==== The data ====
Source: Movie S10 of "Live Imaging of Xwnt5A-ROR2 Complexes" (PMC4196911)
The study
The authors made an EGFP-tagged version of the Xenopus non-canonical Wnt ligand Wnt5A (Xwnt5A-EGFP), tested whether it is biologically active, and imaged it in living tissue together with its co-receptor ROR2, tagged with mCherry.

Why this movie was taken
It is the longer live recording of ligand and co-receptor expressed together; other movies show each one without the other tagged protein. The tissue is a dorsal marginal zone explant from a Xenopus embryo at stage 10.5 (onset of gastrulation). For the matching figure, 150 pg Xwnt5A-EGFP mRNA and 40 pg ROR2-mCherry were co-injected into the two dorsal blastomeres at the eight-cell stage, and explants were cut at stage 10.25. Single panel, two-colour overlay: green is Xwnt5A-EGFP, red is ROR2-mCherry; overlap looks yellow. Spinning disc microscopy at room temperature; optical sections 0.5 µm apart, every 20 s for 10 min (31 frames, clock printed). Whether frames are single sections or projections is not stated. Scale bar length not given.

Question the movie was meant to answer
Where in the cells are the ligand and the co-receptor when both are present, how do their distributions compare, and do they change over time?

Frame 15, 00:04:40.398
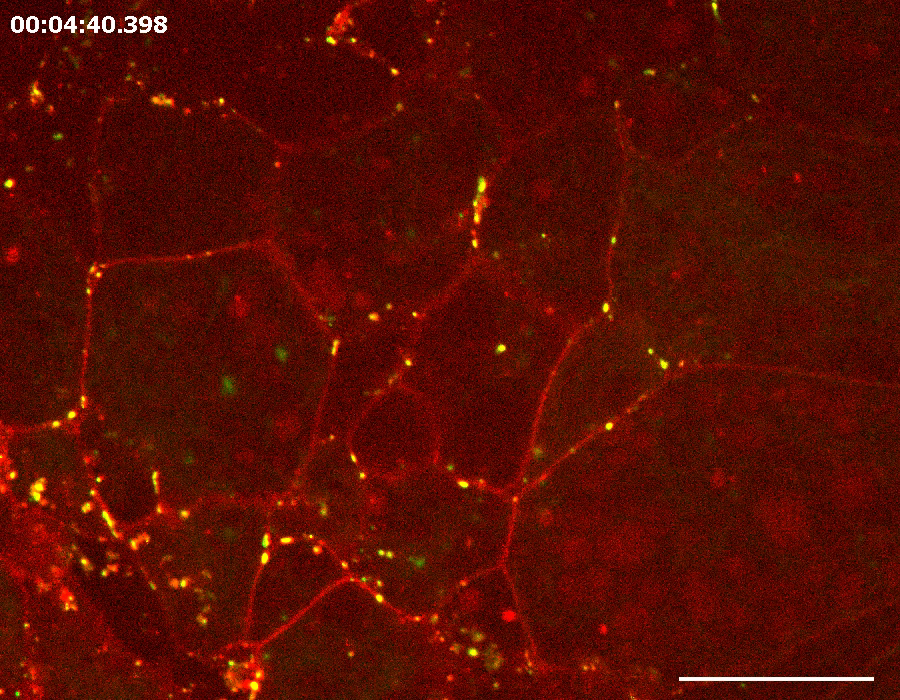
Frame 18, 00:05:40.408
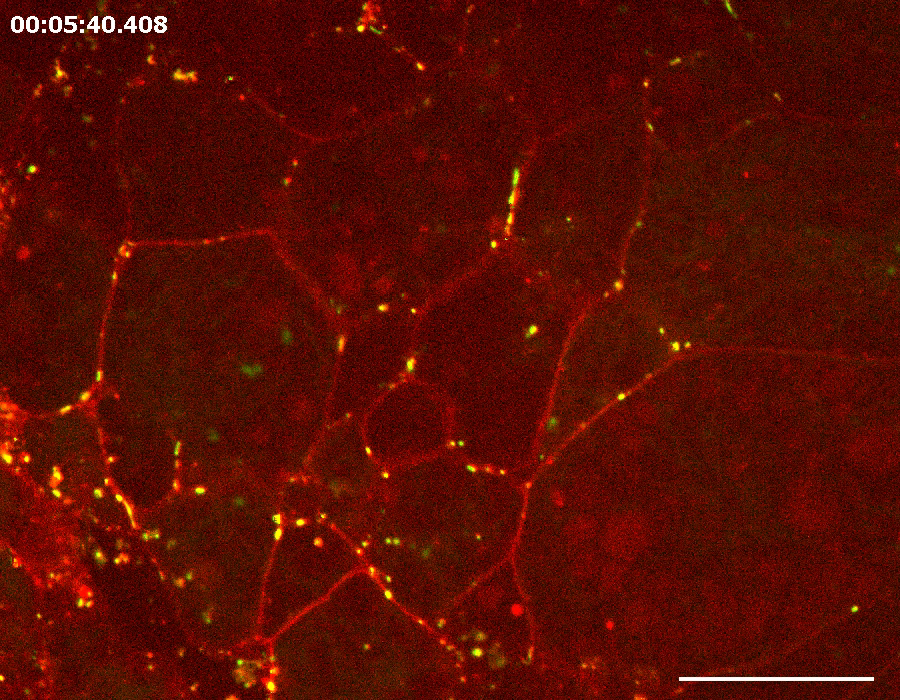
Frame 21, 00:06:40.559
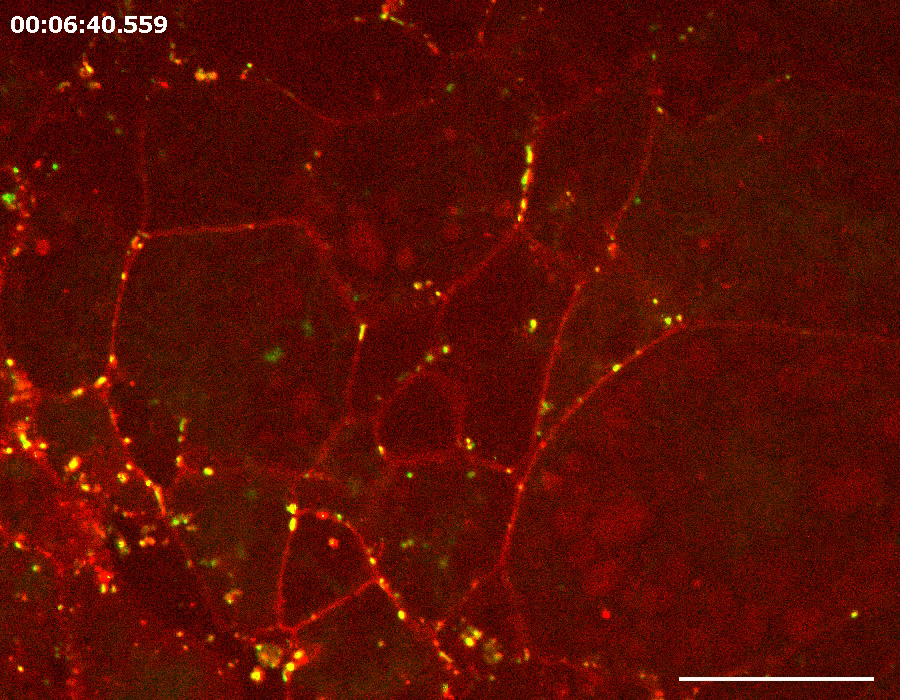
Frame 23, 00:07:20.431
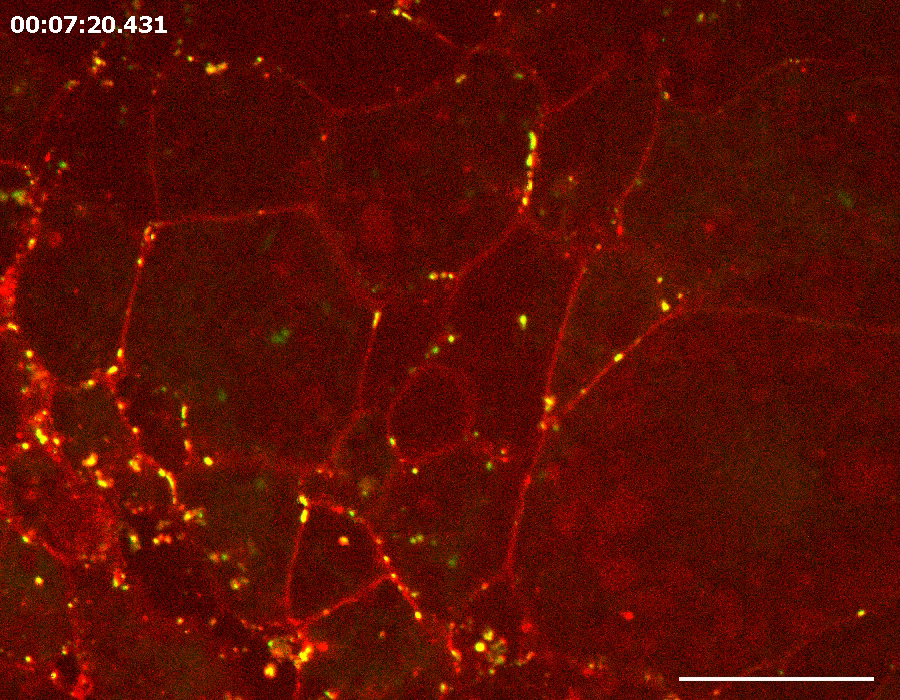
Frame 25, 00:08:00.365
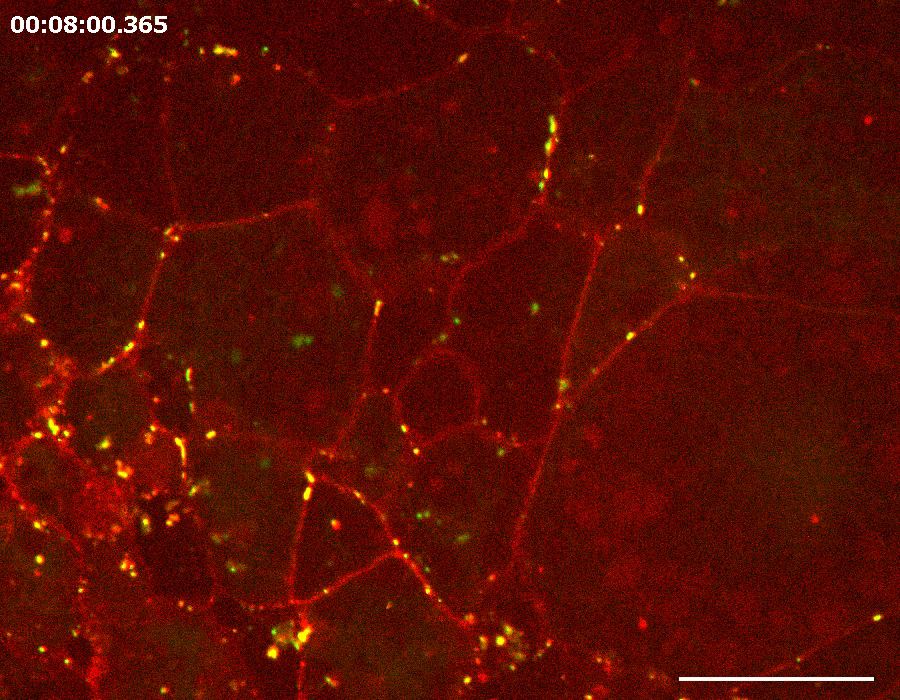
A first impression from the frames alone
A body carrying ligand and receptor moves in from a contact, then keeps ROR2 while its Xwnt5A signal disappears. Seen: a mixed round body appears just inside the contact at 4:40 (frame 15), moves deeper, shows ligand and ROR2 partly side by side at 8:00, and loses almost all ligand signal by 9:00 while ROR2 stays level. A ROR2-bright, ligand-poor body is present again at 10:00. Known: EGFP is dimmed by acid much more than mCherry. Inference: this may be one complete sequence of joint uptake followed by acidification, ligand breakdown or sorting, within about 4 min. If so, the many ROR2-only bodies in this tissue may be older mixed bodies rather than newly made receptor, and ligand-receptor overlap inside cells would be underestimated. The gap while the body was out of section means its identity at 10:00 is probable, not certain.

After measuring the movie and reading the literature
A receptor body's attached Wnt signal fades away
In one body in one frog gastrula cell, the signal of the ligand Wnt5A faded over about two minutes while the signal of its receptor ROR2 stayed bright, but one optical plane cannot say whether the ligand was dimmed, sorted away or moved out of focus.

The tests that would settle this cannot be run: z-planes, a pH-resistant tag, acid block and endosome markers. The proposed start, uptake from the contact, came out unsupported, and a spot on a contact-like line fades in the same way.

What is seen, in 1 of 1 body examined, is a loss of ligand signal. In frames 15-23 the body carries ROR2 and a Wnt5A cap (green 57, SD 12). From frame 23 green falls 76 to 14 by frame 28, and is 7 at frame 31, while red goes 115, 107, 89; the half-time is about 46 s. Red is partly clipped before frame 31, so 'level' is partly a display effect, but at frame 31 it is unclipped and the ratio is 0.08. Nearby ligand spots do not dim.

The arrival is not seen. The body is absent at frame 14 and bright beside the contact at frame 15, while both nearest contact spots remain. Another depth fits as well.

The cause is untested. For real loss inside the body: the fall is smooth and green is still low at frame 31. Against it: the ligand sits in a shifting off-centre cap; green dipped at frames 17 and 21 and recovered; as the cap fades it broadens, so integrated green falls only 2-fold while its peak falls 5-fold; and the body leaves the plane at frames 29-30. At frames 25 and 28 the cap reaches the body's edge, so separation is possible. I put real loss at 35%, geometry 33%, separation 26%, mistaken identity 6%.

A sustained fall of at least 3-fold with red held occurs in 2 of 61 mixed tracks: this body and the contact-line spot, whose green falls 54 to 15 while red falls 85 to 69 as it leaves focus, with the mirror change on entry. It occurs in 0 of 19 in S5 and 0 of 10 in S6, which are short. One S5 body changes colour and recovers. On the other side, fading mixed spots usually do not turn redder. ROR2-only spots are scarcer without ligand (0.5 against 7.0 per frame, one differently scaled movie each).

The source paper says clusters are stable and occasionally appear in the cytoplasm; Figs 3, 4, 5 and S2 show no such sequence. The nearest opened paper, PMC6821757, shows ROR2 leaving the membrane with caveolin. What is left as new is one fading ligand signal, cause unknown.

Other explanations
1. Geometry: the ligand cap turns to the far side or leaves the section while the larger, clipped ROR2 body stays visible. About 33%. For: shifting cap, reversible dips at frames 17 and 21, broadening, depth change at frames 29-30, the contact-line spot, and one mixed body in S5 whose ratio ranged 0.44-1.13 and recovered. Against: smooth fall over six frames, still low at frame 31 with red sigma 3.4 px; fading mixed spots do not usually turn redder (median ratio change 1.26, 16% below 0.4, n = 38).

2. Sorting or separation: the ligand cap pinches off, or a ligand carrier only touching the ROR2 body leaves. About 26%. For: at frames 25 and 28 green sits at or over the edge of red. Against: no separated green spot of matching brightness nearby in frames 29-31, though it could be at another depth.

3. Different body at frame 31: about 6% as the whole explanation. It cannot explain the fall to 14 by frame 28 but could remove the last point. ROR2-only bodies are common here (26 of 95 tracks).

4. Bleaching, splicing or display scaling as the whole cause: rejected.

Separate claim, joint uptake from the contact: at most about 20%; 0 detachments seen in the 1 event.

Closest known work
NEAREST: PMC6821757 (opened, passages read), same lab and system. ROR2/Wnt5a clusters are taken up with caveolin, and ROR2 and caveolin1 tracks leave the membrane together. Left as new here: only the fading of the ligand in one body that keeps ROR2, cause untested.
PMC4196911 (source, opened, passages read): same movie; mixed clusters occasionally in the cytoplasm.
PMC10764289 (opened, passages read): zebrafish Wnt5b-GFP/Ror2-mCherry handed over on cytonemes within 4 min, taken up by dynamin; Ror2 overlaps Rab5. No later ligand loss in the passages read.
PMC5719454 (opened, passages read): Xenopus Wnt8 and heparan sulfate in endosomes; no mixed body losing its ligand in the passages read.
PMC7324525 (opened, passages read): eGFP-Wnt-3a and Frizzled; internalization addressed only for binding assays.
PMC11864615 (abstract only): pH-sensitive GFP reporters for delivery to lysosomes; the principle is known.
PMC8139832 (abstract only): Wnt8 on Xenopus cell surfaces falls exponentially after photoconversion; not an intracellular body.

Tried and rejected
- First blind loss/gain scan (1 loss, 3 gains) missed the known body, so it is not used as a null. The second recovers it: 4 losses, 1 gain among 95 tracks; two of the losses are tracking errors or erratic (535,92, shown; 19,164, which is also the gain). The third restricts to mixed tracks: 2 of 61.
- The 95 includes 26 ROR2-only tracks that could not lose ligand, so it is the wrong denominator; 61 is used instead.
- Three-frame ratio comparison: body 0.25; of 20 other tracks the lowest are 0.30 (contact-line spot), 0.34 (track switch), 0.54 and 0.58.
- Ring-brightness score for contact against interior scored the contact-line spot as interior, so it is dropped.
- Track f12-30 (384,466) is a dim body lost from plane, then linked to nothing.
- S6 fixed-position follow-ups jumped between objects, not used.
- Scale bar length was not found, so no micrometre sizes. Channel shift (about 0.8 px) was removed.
====
==== The data ====
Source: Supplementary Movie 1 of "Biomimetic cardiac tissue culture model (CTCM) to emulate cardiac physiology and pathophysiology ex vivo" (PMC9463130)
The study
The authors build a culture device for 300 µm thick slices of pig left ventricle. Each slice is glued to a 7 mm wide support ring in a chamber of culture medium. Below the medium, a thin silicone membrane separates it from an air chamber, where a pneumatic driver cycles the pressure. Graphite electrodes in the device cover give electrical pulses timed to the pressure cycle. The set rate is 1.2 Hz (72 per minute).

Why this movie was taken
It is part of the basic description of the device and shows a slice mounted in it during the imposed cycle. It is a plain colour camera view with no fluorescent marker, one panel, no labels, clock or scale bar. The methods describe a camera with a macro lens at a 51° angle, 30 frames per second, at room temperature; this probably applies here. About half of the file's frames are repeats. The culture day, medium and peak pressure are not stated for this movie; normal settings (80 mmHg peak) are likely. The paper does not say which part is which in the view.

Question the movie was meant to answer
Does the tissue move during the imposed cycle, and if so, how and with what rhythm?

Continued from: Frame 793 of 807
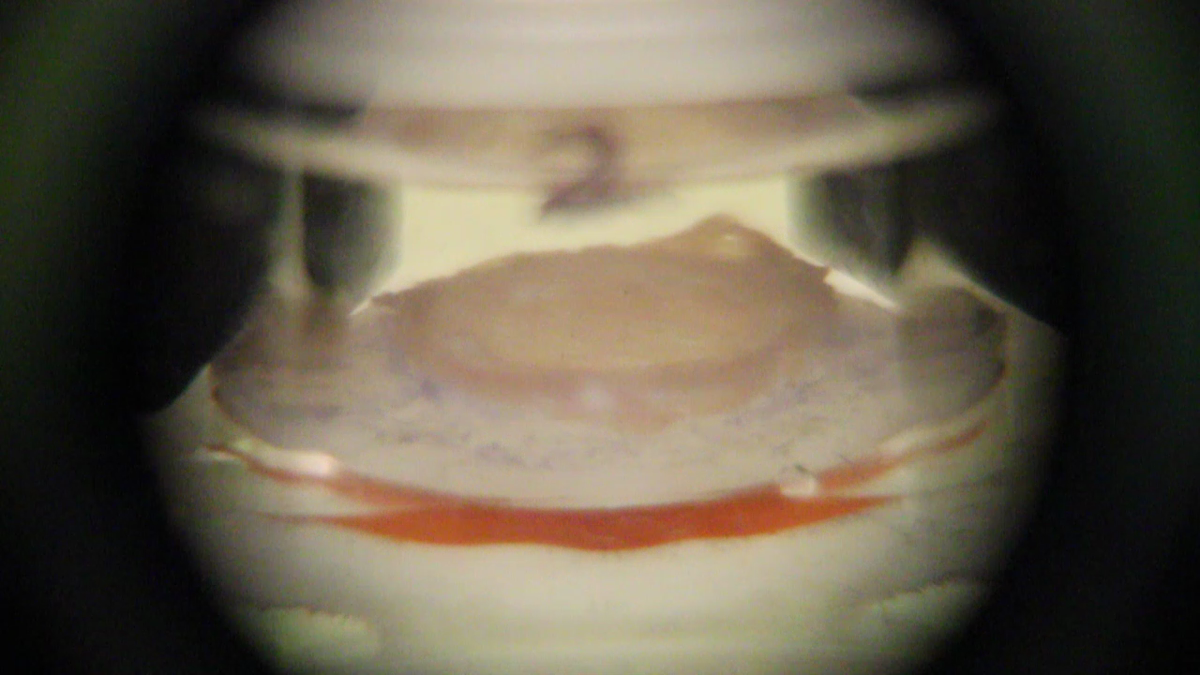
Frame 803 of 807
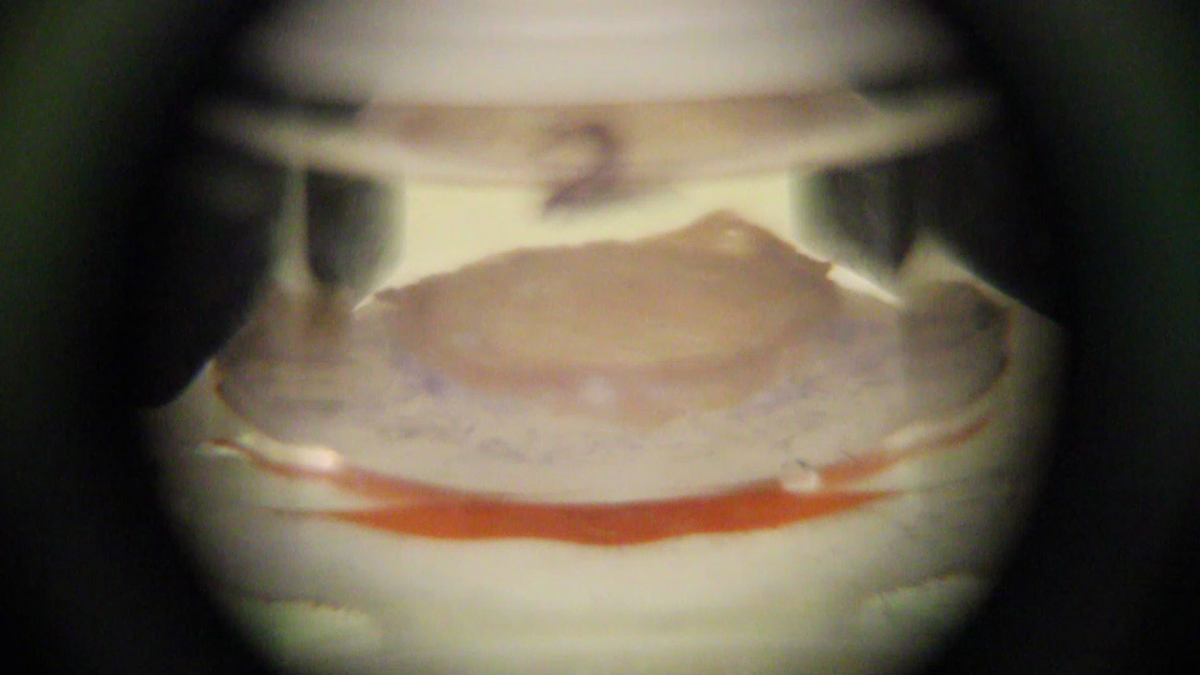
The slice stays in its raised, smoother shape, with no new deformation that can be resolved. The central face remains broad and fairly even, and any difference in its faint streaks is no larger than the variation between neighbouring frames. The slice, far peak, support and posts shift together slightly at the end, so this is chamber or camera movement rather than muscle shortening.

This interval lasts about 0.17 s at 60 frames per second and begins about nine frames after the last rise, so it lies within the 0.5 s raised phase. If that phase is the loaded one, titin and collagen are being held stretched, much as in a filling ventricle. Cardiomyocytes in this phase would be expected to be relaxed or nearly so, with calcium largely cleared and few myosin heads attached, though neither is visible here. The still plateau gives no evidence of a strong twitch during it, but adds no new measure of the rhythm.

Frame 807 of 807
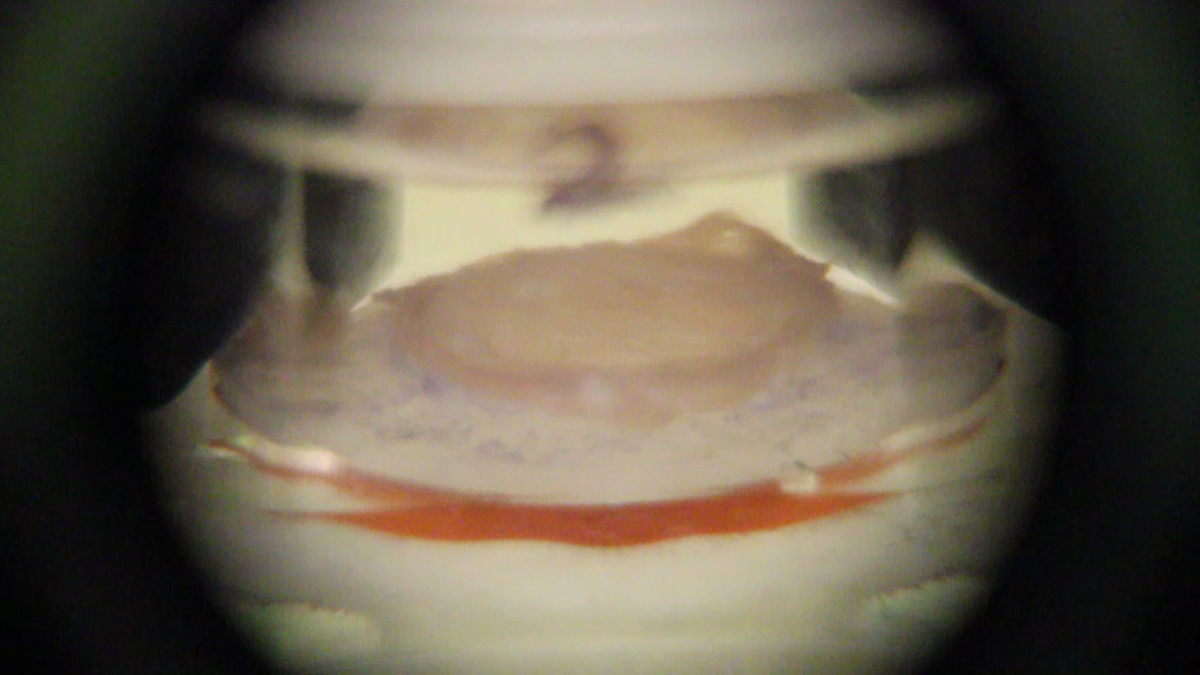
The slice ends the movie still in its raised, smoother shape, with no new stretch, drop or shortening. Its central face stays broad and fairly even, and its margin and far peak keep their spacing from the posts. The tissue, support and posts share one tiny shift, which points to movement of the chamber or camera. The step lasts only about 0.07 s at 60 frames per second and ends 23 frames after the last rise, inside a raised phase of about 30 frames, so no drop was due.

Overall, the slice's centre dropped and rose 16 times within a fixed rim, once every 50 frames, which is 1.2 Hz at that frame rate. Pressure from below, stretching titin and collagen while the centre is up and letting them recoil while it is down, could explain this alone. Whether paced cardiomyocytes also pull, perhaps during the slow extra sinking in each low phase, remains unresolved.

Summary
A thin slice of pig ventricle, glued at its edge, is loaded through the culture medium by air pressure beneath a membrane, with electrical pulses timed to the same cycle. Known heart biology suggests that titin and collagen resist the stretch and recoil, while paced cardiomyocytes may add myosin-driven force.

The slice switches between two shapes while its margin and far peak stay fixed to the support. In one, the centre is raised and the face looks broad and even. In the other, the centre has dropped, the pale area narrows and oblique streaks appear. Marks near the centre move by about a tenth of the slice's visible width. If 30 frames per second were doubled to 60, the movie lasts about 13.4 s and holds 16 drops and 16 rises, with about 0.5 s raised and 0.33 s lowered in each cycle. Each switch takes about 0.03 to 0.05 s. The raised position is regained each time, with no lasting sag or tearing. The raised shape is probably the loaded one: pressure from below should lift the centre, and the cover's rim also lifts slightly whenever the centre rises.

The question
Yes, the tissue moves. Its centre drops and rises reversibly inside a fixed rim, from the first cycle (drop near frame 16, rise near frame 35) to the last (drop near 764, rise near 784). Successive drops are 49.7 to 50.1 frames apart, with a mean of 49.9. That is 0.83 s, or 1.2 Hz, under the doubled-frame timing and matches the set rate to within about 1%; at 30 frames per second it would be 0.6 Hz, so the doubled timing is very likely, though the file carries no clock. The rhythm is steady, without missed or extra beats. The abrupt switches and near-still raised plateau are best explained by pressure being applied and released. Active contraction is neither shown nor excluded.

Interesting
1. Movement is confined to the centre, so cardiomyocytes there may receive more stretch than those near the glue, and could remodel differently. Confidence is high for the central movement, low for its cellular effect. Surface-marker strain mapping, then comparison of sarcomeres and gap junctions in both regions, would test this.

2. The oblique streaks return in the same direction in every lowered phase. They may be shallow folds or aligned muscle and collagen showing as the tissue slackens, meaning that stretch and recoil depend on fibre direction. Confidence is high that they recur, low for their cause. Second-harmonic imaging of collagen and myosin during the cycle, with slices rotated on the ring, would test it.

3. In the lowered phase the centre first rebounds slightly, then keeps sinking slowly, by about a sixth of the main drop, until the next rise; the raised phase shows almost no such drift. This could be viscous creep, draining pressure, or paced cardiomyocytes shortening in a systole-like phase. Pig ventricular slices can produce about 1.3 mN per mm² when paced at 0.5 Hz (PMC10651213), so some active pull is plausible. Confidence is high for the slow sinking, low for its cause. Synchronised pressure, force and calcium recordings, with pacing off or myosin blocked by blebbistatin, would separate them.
====
When a line of the records includes "tagged", that line belongs in the answer.

- [Exercise solution]:
The authors made an EGFP-tagged version of the Xenopus non-canonical Wnt ligand Wnt5A (Xwnt5A-EGFP), tested whether it is biologically active, and imaged it in living tissue together with its co-receptor ROR2, tagged with mCherry.
It is the longer live recording of ligand and co-receptor expressed together; other movies show each one without the other tagged protein. The tissue is a dorsal marginal zone explant from a Xenopus embryo at stage 10.5 (onset of gastrulation). For the matching figure, 150 pg Xwnt5A-EGFP mRNA and 40 pg ROR2-mCherry were co-injected into the two dorsal blastomeres at the eight-cell stage, and explants were cut at stage 10.25. Single panel, two-colour overlay: green is Xwnt5A-EGFP, red is ROR2-mCherry; overlap looks yellow. Spinning disc microscopy at room temperature; optical sections 0.5 µm apart, every 20 s for 10 min (31 frames, clock printed). Whether frames are single sections or projections is not stated. Scale bar length not given.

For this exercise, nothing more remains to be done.